Log probabilities are simply the logarithms of probabilities. In this course (and in probabilistic modeling in general), we will usually use the logarithm with base \(2\). Recall that the logarithm \(\log_2(x)\) is the number of times that you would need to multiply \(2\) by itself to get \(x\). Since probabilities are numbers between \(0\) and \(1\) then we will need to raise \(2\) to a negative power to “reach” the target probability \(x\)—that is, we seek a \(q\) such that \(x=2^{-q}\) or equivalently \(x=(\frac{1}{2})^q\). Thus, log probabilities are numbers between \(-\infty\), that is, \(\log(0)\) and \(0\), that is, \(\log(1)\).
Logarithms are useful because they give us a new way of representing numbers—in terms of exponentiation of a base. Instead of thinking about a number \(x\) in terms of the number of times we need to add \(1\), \(10\), \(100\) etc. to reach \(x\), we think about the number of times you have to multiple \(2\) by itself to reach \(x\). Because of this, addition in the log domain corresponds to multiplication of probabilities.
\[\log(p_1 \times p_2 \times p_3) = \log(p_1) + \log(p_2) + \log(p_3)\]Since we are often computing products in probability theory, it is often useful to work in the log domain and, instead, compute sums.
Since the logarithms of very small probabilities (i.e., probabilities close to \(0\)) are negative numbers with very large absolute values, they help us to avoid underflow errors.
There is one disadvantage, however, which is that to add
probabilities, if we’ve represented them in log-space, we have no
choice but to exponentiate first, then add, then take logs again. We
usually define a function called logsumexp
to do this.
(defn log2 [x] (Math/log2 x))
(defn exp2 [z] (Math/pow 2 z))
(defn logsumexp [& log-vals]
(log2
(apply
+
(map exp2 log-vals))))
(logsumexp (log2 0.5) (log2 0.5))
In this example, we have used a new Clojure notation, the &
in the function definition. This notation tells Clojure that it should
take all of the arguments passed into a call like (logsumexp -10
-12)
and make them into a single list and bind this list to
the variable called log-vals
.
((fn [& args] ... ) 1 2 3)
; is the same as
((fn [args] ... ) (list 1 2 3))
The function logsumexp
first exponentiates all of its arguments,
turning them back into ordinary probabilities, then adds them, and
returns the logarithm of the result. Of course, if any of our log
probabilities were very large in absolute value, we might still get
underflow errors.
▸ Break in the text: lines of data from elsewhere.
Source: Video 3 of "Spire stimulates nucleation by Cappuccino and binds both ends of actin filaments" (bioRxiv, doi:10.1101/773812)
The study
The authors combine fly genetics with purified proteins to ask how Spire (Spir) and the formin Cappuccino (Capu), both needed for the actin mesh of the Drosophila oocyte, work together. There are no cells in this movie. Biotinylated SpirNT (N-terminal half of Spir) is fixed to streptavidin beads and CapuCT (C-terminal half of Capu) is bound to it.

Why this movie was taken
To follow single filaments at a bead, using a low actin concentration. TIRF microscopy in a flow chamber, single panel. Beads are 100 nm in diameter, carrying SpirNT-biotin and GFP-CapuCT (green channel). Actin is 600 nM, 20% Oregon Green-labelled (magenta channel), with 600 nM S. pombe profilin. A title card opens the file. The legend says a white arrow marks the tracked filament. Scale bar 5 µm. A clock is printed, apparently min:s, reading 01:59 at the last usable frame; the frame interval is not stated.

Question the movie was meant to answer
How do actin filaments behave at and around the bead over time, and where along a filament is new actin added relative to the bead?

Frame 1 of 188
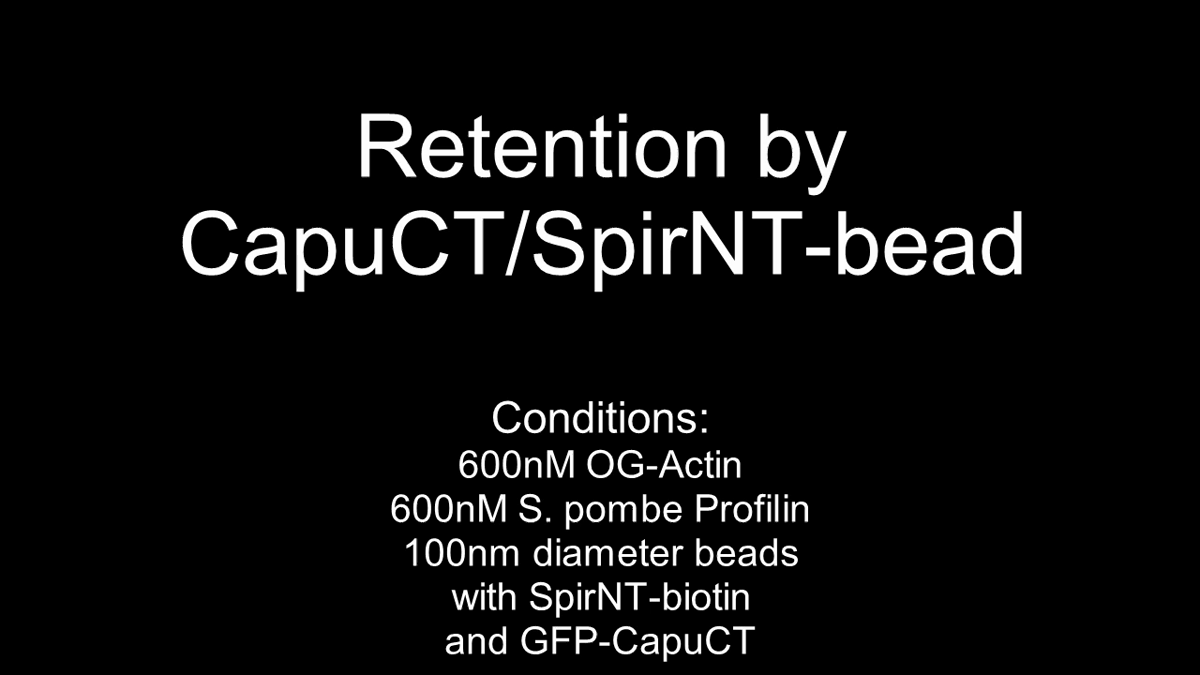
The system is a minimal actin-assembly site rebuilt from purified proteins. SpirNT, anchored to a 100 nm bead, carries a KIND domain that binds the Capu tail and four WH2 domains that bind actin monomers. CapuCT carries the formin machinery. In other work, its FH2 dimer nucleates filaments and stays on the fast-growing barbed end while subunits add, and FH1 feeds in profilin-actin. Profilin also suppresses spontaneous nucleation and pointed-end growth, so at 600 nM actin, growth should be almost entirely at barbed ends, probably around 1 µm per minute, with few enough filaments to follow singly.

The experiment asks which part of a filament the bead holds. If the bead holds a growing barbed end, new actin should enter at the bead and push older actin outward, perhaps buckling it. If it holds the pointed end or a side, the free barbed end should lengthen away from the bead. The test is not trivial, because KIND binding to the Capu tail has been reported to hinder Capu's hold on barbed ends.

No actin or bead is visible yet, since this frame is only a title card listing the reagents. Its word "retention" is the authors' conclusion, and it does not say which end is retained.

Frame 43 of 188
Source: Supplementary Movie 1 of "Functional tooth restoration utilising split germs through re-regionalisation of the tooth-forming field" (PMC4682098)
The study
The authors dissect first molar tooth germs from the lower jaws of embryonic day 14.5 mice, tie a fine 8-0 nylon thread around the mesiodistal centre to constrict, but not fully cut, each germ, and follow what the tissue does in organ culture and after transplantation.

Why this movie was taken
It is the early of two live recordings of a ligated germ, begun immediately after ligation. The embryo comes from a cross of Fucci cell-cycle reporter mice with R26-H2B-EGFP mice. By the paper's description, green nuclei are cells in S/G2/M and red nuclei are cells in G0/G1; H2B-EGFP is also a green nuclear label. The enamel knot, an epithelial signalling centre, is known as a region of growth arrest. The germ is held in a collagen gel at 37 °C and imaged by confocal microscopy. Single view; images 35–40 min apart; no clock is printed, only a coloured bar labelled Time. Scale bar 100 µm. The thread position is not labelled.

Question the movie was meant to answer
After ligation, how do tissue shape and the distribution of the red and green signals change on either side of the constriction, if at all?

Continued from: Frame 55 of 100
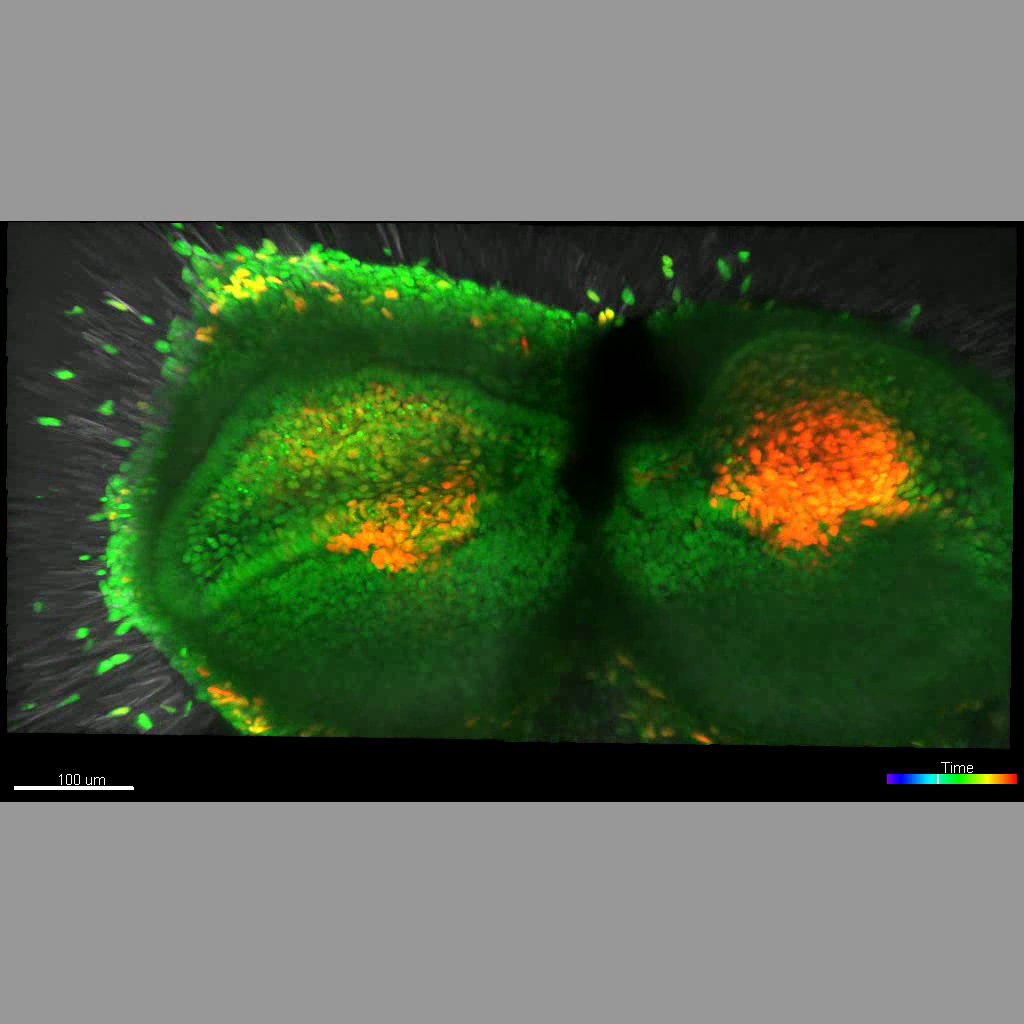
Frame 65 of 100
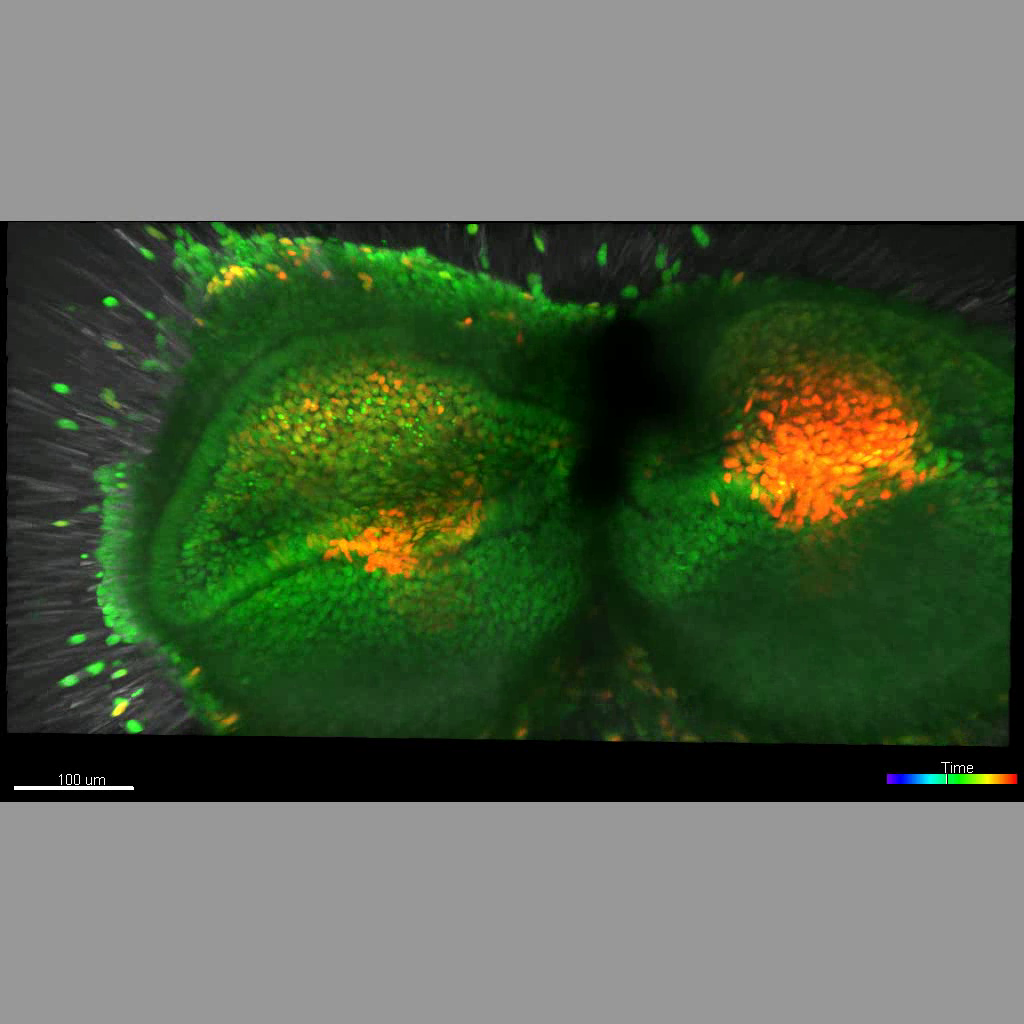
A G0/G1 patch begins to show below the knot-like group of each half, in the region of the dental papilla. Over about 6–6.5 h, a faint patch gradually emerges just across the epithelial border in the larger lobe, with a weaker one below the smaller lobe's group. Matching positions could mean that both centres are slowing the adjacent mesenchyme, but deeper knot cells seen through the tissue would give the same blurred haze, and no signal is measured here.

The larger lobe's arrested group flattens along the inner epithelium, while its looser extension toward the waist thins slightly. The epithelium beside it forms a sharper boundary with the papilla and remains nearly reporter-free. Above it, stellate reticulum nuclei become more distinct and many more carry reporter, so cycle exit there is continuing.

The smaller lobe's group stays on its papilla, and the two rise together: the epithelial border moves outward with the group as the tissue below it deepens. Papilla growth probably lifts the epithelium, though tilting of the germ would look similar. The group keeps its area while its upper nuclei space out, which favours growth and loosening over clearance of the knot.

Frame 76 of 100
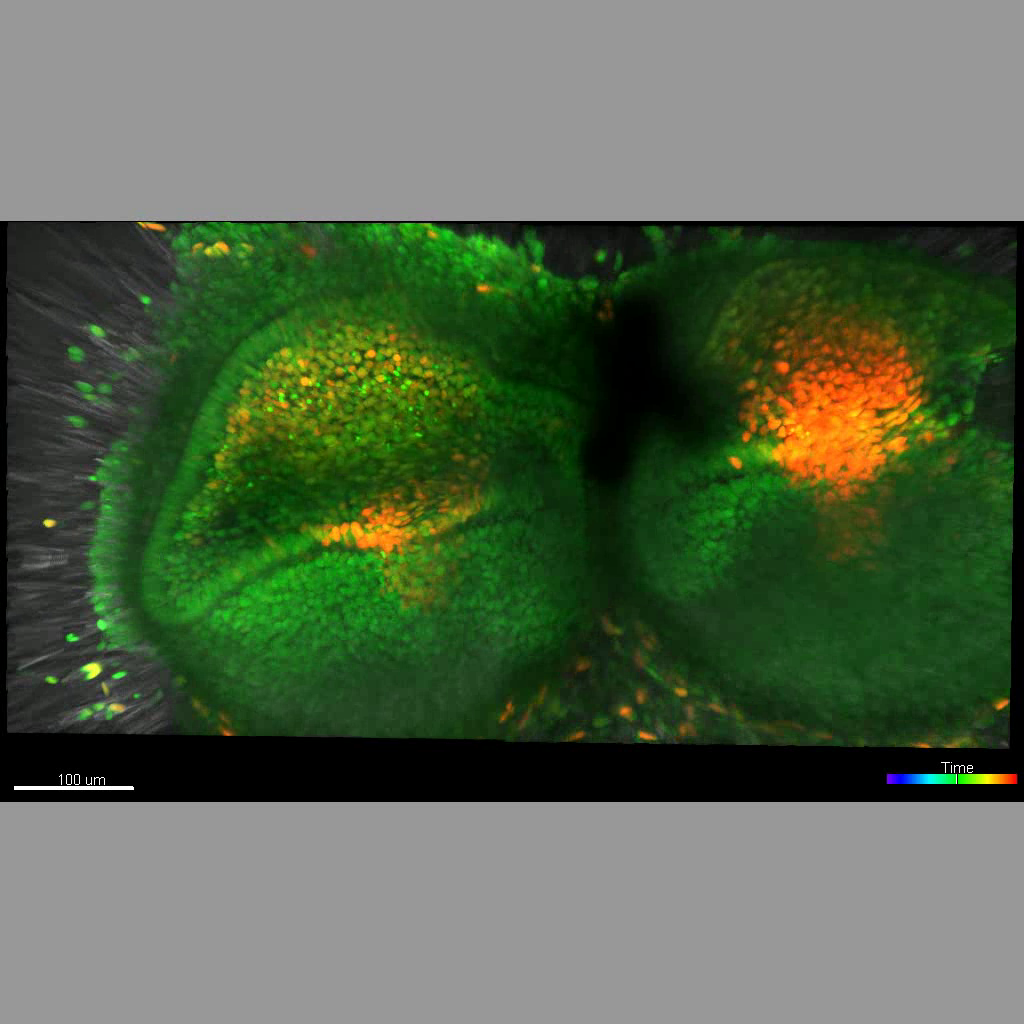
Each half now looks more like a separate tooth germ, with its own papilla beneath its arrested group. Over about 6.5–7 h, the papillae become rounder toward the ligature, and more spindle-shaped G0/G1 cells line the wedge between them, following their margins. These are probably follicle mesenchyme wrapping each half, though the explant's deeper connections are not visible.

Below both arrested groups, the patch over the papilla strengthens gradually and shows individual reporter-positive nuclei. In the larger lobe these nuclei do not coincide with the sharply seen papilla nuclei, whereas reporter and H2B-EGFP coincide well in the epithelial group and stellate reticulum. Many of them therefore probably lie at another depth and may be knot cells seen through the papilla. In the smaller lobe the papilla is too blurred to decide.

The larger lobe's epithelial group stays compact while its extension toward the waist fades, and the rim at the free end, probably a cervical loop, bulges outward almost reporter-free. Stellate reticulum gains more G0/G1 cells, as expected of differentiation. The smaller lobe's group keeps moving outward with its epithelium and tapers toward the papilla, but shows no wholesale clearance.

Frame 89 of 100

One way of dealing with this is to implement a
“safe” version of logsumexp
as in the code listing below.
(defn exp2 [z] (Math/pow 2 z))
(defn logsumexp [& log-vals]
(let [mx (apply max log-vals)]
(+ mx
(log2
(apply
+
(map exp2
(map (fn [x] (- x mx))
log-vals)))))))
(logsumexp -1 -1)
Can you tell what is being done here to avoid underflow?